質問主意書

第162回国会(常会)

答弁書


答弁書第四五号

内閣参質一六二第四五号
  平成十七年八月十二日
内閣総理大臣 小泉 純一郎   


       参議院議長 扇 千景 殿

参議院議員喜納昌吉君提出在沖米軍施設における石綿の使用に関する質問に対し、別紙答弁書を送付する。

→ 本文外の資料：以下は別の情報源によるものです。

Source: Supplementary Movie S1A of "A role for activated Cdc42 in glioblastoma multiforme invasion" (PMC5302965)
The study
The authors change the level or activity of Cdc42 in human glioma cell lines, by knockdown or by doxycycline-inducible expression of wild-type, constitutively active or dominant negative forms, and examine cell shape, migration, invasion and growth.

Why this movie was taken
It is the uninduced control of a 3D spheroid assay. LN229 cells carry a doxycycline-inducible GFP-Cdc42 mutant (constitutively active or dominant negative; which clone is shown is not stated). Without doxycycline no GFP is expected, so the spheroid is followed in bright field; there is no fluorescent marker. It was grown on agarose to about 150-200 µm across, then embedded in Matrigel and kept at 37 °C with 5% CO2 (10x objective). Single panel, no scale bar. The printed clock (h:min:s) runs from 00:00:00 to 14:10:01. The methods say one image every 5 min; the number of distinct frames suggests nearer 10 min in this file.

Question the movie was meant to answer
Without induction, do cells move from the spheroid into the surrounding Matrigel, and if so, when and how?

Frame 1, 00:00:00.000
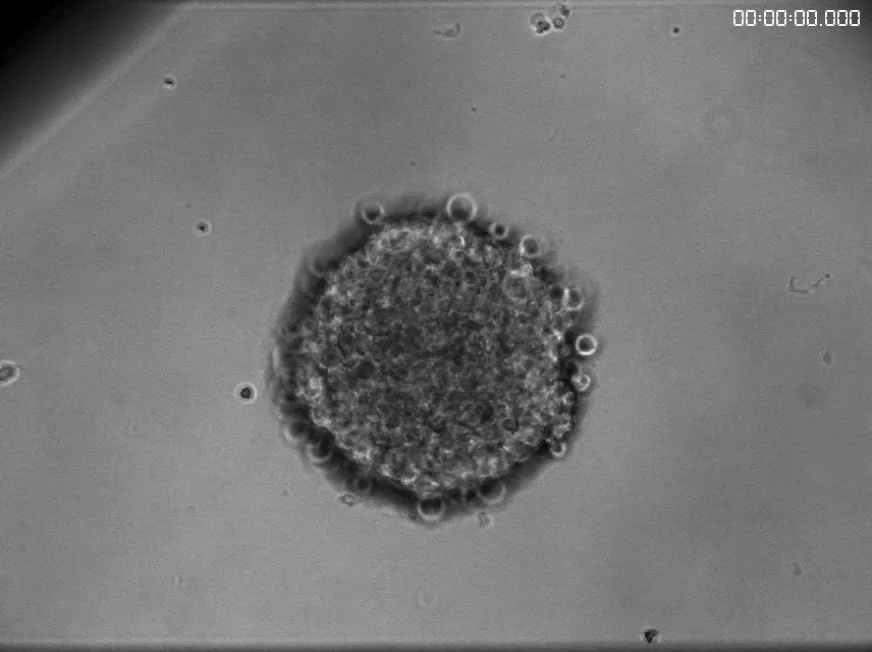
This LN229 spheroid is a miniature glioblastoma mass: hundreds or more cells held together mainly by cell-cell adhesion, because the agarose beneath them gave nothing to grip. Embedding changes that. Matrigel is rich in laminin and collagen IV, which glioma cells can bind through integrins. In other work, glioma cells invade such gels by extending actin-driven protrusions, anchoring them, pulling with actomyosin and often loosening the matrix with proteases. Cdc42 helps to set polarity and build those protrusions. Without doxycycline the mutant should be off, so only endogenous Cdc42 should be acting, and the movie asks whether these cells leave the mass by themselves, when, and whether singly or as a group.

At time zero the mass is compact and nearly round, and no cell has visibly begun to invade. Its cells are packed too densely to separate in the thick, dark interior, while smooth, rounded cells sit on its rim with no visible processes reaching into the gel. That rounding fits cells that have not yet spread on matrix, though some may be loosely attached, dividing or dying; bright field cannot tell. The few isolated round bodies in the surrounding gel were there from the start, so they are not evidence of invasion.

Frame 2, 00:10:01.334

   参議院議員喜納昌吉君提出在沖米軍施設における石綿の使用に関する質問に対する答弁書

一について

 日本国とアメリカ合衆国との間の相互協力及び安全保障条約第六条に基づく施設及び区域並びに日本国における合衆国軍隊の地位に関する協定(昭和三十五年条約第七号。以下「日米地位協定」という。)第二条1の規定に基づき我が国がアメリカ合衆国に提供している施設及び区域(以下「施設及び区域」という。)においては、御指摘のような事実は確認されていないが、今後とも、我が国に駐留するアメリカ合衆国軍隊(以下「合衆国軍隊」という。)に係る環境汚染が生じないよう、施設及び区域内の建築物又は工作物の解体作業を合衆国軍隊が行う場合については、日米地位協定第二十五条1の規定に基づいて設置された合同委員会の下にある環境分科委員会の枠組みを通じて適切に対処し、また、当該作業を合衆国軍隊以外の者が行う場合については、我が国の法令に基づき、周辺地域に石綿の粉じんが飛散しないよう適切に措置を講じてまいりたい。

二について

 合衆国軍隊による環境保護及び安全のための取組については、合衆国軍隊が遵守すべき環境に係る基準として日米の関連法令のうちより厳しい基準を選択するとの基本的考えの下で合衆国軍隊によって作成される「日本環境管理基準」(以下「JEGS」という。)に従って行われているところであるが、JEGSにおいては、石綿の除去及び処分に係る基準についても定められており、合衆国軍隊が施設及び区域において石綿の除去及び処分を行う場合については、当該基準に従い行われていると考えており、また、合衆国軍隊以外の者が施設及び区域において石綿の除去及び処分を行う場合については、我が国の法令に基づき行われている。

三について

 お尋ねの「在沖米軍関係者」が具体的にどのような者を指すのか必ずしも明らかではないが、沖縄県に駐留する合衆国軍隊が使用する施設及び区域(以下「在沖米軍施設及び区域」という。)内に勤務し、若しくは居住し、又は過去に勤務し、若しくは居住していた合衆国軍隊の構成員及び軍属並びにそれらの家族が、石綿によりその健康に何らかの影響を受けた事例があるか否かについては、承知していない。また、駐留軍等労働者であって、在沖米軍施設及び区域において勤務している者又は過去に勤務していた者に対し、石綿にばく露したことにより発症する疾病について、労働者災害補償保険法(昭和二十二年法律第五十号)に基づく保険給付が行われた事例はない。

四について

 我が国における石綿に係る規制については、大気汚染防止法(昭和四十三年法律第九十七号)の規定において、吹付け石綿が使用されている建築物の解体等の作業を伴う建設工事を施工するに当たって作業基準の遵守が義務付けられ、また、労働安全衛生法(昭和四十七年法律第五十七号)の規定において、原則として石綿の製造等が禁止されているなど、石綿の大気中への飛散や石綿による労働者の健康障害を防止するための措置等が講じられているところである。